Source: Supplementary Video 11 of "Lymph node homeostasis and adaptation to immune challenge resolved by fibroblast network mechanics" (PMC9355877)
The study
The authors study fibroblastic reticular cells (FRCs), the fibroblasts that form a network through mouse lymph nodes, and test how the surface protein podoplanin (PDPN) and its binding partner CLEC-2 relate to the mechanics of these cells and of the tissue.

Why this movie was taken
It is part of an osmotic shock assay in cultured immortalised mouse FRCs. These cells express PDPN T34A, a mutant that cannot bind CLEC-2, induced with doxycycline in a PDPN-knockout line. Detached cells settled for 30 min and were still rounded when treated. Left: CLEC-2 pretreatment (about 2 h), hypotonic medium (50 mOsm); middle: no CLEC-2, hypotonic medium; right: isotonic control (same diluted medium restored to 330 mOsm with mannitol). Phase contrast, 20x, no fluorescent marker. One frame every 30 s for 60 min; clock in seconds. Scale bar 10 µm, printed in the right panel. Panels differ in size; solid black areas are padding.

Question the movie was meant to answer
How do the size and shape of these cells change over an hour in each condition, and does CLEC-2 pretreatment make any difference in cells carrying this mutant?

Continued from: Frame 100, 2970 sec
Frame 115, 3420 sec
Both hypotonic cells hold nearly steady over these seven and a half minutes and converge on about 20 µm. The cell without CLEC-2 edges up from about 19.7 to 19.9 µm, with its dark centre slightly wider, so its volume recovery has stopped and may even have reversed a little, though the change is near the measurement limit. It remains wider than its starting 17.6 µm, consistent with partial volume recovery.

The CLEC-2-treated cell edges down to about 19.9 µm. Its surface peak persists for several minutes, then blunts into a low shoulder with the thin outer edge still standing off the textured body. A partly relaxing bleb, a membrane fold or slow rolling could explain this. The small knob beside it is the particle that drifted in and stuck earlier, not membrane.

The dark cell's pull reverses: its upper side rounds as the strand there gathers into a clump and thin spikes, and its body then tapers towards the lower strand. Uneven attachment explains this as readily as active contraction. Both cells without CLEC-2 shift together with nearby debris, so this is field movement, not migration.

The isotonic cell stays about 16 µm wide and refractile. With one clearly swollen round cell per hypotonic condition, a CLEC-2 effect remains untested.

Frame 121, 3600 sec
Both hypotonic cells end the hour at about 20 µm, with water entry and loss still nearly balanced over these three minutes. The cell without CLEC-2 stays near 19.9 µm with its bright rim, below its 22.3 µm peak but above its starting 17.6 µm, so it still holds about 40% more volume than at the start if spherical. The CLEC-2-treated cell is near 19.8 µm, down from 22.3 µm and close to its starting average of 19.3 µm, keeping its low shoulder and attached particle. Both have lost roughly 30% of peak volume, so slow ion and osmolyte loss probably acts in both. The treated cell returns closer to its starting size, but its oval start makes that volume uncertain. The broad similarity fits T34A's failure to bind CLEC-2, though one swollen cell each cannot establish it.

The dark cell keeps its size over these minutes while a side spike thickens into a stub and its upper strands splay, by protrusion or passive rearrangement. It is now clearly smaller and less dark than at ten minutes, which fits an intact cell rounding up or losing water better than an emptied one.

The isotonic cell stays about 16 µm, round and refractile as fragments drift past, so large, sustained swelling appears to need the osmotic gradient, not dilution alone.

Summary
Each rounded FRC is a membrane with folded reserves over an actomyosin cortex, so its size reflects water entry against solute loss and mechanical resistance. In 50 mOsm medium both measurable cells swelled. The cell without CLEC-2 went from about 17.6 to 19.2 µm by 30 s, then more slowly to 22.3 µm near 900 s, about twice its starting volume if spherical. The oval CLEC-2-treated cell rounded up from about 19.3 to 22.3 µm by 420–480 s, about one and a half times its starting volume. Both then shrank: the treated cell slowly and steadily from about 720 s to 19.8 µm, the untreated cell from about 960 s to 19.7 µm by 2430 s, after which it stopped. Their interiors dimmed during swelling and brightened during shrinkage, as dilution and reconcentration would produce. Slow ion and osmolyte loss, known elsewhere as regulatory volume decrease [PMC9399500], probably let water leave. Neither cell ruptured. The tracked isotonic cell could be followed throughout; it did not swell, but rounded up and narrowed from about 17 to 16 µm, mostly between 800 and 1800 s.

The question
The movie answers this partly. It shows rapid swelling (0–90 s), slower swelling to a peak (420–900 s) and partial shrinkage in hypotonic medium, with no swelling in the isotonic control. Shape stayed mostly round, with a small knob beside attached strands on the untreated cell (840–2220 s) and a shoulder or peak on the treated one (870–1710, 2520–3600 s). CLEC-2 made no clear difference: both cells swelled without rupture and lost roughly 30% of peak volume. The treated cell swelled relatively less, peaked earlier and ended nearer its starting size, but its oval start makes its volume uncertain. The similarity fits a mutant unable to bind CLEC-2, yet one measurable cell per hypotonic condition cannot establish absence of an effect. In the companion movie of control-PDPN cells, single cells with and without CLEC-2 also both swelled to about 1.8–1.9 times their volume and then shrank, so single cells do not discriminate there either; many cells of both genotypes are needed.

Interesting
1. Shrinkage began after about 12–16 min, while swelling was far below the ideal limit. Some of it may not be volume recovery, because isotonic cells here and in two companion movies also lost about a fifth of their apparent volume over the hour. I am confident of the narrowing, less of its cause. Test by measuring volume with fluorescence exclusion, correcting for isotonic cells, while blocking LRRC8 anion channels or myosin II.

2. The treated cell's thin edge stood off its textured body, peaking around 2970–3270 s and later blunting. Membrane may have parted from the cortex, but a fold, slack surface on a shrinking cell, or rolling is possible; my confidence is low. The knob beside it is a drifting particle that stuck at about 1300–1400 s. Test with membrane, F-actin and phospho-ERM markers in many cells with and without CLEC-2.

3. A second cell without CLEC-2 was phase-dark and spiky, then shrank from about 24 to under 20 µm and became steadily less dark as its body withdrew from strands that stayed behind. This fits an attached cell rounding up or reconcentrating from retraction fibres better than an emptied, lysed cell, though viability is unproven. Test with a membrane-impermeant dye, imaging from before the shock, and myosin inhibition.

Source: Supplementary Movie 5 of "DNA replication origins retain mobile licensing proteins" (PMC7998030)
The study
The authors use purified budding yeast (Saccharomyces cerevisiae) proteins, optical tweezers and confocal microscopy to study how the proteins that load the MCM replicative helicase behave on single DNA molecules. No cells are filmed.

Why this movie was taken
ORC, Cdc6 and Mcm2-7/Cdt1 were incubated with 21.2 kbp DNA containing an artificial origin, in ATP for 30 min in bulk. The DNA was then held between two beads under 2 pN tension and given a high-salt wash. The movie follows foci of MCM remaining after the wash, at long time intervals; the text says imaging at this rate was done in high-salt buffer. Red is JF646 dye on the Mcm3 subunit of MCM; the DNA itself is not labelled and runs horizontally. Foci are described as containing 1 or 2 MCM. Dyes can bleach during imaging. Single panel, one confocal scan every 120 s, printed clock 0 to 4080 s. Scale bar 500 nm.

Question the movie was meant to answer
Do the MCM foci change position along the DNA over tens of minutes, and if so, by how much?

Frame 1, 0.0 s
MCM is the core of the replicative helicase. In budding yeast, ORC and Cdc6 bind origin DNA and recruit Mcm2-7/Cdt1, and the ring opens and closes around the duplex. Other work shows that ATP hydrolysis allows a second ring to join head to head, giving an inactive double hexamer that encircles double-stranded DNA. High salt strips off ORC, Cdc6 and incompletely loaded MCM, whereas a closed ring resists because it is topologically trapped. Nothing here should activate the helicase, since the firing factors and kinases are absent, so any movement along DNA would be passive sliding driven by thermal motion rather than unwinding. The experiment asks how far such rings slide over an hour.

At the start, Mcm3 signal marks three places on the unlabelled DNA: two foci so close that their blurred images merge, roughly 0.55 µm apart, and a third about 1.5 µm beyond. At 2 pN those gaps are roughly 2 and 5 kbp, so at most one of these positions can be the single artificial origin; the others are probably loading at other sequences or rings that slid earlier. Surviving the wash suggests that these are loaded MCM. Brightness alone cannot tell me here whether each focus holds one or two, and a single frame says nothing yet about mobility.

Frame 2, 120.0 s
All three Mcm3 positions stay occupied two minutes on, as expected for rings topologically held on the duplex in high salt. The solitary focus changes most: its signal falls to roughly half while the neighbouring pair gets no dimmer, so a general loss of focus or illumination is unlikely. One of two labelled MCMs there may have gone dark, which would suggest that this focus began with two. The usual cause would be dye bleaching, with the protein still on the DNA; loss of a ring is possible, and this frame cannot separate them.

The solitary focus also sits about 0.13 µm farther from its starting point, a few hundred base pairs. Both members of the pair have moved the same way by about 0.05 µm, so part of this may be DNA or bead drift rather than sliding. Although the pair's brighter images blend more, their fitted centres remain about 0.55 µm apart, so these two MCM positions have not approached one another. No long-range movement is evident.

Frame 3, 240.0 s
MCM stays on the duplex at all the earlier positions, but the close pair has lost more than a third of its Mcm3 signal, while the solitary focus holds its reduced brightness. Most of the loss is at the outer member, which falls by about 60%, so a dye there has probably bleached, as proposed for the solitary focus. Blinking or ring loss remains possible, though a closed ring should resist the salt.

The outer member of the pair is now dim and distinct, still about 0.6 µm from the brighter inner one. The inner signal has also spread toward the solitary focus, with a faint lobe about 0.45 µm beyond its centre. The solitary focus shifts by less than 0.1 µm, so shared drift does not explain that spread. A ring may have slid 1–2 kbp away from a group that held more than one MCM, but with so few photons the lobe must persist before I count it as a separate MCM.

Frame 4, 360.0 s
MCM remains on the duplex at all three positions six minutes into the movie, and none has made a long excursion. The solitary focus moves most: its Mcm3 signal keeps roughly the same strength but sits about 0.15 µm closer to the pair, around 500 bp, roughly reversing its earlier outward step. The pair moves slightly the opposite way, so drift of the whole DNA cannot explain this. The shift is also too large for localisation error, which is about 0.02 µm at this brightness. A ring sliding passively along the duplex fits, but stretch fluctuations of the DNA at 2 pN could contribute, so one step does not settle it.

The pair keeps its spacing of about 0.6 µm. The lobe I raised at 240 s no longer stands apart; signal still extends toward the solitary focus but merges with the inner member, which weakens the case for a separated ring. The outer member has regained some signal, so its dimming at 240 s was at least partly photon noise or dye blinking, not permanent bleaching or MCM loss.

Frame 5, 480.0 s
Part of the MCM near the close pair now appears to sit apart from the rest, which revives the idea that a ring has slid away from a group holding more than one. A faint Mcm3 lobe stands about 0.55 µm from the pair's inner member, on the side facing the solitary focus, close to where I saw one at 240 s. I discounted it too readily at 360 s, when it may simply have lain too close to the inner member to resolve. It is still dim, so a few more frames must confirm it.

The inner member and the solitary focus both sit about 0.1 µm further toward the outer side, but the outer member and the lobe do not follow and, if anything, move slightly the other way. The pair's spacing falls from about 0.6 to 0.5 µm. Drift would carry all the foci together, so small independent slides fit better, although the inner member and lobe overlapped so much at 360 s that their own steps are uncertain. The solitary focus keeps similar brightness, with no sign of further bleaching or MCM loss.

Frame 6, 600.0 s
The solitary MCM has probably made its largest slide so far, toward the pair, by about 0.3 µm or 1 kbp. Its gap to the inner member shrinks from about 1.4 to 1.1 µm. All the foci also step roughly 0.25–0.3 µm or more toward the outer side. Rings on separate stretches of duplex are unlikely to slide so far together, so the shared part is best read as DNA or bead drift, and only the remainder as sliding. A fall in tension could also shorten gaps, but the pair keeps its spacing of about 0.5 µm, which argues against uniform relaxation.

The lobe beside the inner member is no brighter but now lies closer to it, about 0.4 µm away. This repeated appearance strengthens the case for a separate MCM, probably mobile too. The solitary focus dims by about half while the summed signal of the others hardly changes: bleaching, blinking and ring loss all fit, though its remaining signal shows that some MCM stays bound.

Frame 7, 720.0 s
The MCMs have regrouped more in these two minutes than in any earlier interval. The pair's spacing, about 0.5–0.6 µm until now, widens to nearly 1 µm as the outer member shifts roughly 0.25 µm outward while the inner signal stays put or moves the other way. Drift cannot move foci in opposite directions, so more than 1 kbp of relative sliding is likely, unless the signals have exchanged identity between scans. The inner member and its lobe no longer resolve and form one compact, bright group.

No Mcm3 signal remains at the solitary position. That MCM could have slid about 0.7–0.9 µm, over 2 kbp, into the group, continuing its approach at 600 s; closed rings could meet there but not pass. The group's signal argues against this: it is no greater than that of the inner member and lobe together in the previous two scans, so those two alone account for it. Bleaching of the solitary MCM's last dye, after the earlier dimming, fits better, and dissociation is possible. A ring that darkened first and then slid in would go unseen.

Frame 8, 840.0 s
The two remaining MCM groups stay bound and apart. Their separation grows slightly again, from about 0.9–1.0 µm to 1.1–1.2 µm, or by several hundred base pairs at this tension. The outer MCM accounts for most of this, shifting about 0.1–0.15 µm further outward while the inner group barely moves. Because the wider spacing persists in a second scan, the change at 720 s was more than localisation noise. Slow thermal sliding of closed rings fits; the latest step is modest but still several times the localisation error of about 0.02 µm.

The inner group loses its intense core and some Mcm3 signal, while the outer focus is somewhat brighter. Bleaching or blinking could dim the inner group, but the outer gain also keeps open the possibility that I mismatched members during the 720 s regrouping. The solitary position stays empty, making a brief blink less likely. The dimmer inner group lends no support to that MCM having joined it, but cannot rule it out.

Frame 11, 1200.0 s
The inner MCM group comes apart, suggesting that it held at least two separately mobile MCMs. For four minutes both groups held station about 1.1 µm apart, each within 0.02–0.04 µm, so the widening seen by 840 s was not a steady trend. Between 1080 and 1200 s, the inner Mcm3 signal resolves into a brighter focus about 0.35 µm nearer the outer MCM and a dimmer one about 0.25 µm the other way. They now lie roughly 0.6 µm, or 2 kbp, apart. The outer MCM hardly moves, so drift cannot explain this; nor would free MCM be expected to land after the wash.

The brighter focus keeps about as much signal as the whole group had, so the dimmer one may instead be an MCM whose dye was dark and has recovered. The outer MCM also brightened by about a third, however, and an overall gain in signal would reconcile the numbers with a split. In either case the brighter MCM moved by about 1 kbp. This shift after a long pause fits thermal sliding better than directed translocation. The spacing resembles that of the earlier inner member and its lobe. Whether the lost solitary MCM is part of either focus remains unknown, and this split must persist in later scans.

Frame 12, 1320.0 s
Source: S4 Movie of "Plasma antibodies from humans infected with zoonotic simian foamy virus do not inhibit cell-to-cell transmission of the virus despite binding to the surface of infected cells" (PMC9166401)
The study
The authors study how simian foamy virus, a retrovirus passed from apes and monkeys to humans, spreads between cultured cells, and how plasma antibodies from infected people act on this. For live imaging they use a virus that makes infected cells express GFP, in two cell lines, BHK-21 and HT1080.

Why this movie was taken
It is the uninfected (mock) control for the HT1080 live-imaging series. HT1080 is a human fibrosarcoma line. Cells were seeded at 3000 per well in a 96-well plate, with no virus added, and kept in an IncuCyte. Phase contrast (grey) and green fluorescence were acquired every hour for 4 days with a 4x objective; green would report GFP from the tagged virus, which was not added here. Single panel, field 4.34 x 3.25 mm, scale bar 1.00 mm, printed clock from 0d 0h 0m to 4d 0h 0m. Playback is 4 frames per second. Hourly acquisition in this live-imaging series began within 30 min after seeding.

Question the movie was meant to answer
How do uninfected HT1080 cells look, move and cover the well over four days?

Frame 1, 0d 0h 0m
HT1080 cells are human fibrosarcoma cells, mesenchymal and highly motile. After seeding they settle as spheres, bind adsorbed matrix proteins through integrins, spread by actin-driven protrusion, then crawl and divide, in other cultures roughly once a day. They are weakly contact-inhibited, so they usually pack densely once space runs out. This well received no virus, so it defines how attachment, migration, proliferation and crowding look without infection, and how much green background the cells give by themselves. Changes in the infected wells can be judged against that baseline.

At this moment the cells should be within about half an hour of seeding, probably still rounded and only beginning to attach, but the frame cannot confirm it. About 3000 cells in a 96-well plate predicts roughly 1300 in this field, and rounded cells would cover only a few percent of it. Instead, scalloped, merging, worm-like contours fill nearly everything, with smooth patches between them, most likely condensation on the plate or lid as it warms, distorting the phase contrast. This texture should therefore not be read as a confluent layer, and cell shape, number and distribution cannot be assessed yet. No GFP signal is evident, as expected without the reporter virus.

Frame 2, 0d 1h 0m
________________
EXERCISE REQUIREMENTS | Which lines of the data include "mouse"? Copy each of them.

EXERCISE RESULT |
The authors study fibroblastic reticular cells (FRCs), the fibroblasts that form a network through mouse lymph nodes, and test how the surface protein podoplanin (PDPN) and its binding partner CLEC-2 relate to the mechanics of these cells and of the tissue.
It is part of an osmotic shock assay in cultured immortalised mouse FRCs. These cells express PDPN T34A, a mutant that cannot bind CLEC-2, induced with doxycycline in a PDPN-knockout line. Detached cells settled for 30 min and were still rounded when treated. Left: CLEC-2 pretreatment (about 2 h), hypotonic medium (50 mOsm); middle: no CLEC-2, hypotonic medium; right: isotonic control (same diluted medium restored to 330 mOsm with mannitol). Phase contrast, 20x, no fluorescent marker. One frame every 30 s for 60 min; clock in seconds. Scale bar 10 µm, printed in the right panel. Panels differ in size; solid black areas are padding.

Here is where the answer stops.